About 50 residents of the northern city of Afula demonstrated on Thursday for the second day in a row against the sale of the house to an Arab family. Signs saying "Fighting for home" and "We will not give the neighborhood to Islam" were put up in front of the house, with protesters holding up Israeli flags.

Many children were present at the demonstration. Police forces present attempted to disperse the crowd, but eventually settled for restraining protesters to the curbs.

City Council candidate Itai Cohen, who was present, said: "The protest of the residents of Yizrael neighborhood is righteous and I support it one hundred percent. Just as I clearly supported the ground bids of Afula Elite. Afula belongs to Afula's residents alone and any bold infringement upon its Jewish character I blame the city's leadership for breaching the path for a mixed city which will be a cry for generations."

About 150 residents of Afula demonstrated on Wednesday afternoon against the sale of a house to an Arab family. Protesters waved Israeli flags and carried signs condemning the sale and the homeowners who sold their house to Arabs, one of which read: "Traitors against the Jews will get no rest."

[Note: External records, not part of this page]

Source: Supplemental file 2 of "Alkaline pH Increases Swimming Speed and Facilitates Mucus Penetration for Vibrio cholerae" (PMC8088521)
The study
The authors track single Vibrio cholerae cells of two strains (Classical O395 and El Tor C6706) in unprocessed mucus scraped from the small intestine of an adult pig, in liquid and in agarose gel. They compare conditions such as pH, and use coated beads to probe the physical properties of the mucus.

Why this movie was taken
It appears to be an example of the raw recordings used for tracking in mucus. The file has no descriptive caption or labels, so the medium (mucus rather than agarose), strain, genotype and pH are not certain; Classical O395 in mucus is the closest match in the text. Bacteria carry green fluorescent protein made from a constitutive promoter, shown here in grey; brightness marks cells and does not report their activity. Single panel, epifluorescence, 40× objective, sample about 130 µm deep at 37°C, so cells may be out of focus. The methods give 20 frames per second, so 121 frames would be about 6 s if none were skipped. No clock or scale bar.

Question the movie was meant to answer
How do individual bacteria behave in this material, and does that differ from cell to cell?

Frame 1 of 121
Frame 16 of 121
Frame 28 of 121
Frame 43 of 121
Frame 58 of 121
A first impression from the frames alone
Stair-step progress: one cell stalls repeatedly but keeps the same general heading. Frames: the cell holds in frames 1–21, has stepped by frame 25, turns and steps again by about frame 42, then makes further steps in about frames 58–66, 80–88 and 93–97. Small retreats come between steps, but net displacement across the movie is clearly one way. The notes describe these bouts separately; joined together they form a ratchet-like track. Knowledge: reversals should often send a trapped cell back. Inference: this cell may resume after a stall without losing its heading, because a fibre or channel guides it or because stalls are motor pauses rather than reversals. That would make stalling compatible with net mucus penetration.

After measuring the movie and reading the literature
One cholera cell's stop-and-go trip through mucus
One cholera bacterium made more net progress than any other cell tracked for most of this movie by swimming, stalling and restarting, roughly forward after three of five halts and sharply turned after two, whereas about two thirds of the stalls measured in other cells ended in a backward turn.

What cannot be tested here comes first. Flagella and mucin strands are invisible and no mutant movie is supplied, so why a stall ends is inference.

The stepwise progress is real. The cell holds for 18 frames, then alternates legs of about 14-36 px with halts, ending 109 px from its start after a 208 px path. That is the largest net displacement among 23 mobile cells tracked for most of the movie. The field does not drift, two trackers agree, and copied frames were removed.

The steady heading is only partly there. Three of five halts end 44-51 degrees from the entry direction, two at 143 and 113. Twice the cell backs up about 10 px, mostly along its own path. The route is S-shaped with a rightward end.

Former Afula Mayor Avi Elkabetz and Deputy Mayor Shlomo Malihi participated in the protest. Elkabetz said that "the residents of Afula don't want a mixed city, but rather a Jewish city, and it's their right. This is not racism." Malihi added: "I hope that the house sale will be cancelled so that this city won't begin to be mixed. We do not have admittance committees like in the towns and kibbutzim around us, but we will not allow the character of the city to change."

In response to Wednesday's protest, Joint List Chairman Ayman Odeh wrote: "It is not a surprise that in a country that has founded 700 towns for Jews and not even one for Arabs, the idea that Arabs should be pushed aside does not shock citizens. And still, it is more than a little worrying to see how our hope for living together is crumbling due to hatred and racism fueled by the government." Member of Knesset Yousef Jabareen (Joint List) added that "racism ethnic superiority have become a legitimate reality under this right-wing government. This protest should rock the political system and keep up at night all those who care about equality and human dignity."

About two years ago, Afula residents held a number of demonstrations objecting to a bidding process for lots in a residential neighborhood of the city in which all 43 successful bidders were Arab. Approval of the bids was rescinded by the Nazareth District Court after the court found that some of the successful bidders had engaged in improper coordination of their bids and that the minimum bid provisions were vague and misleading.

Half of Jewish Israelis say they wouldn’t want an Arab as a neighbor. In March, Kfar Vradim’s local council head Sivan Yehieli ordered to halt bids for selling building plots of land in his community, after 50 percent of the winners so far turned out to be Arabs. In a letter he disseminated among the community’s residents he promised that “no more land would be sold until an appropriate solution was found to ensure our ability to maintain our communal life and the special character of Kfar Vradim."

The so-called nation-state bill passed the first of three Knesset calls in May in a a version that has a clause allowing the establishment of communities for Jews only. Clause 7b of this bill specifically states that “the state can allow a community composed of people of the same faith or nationality to maintain an exclusive community.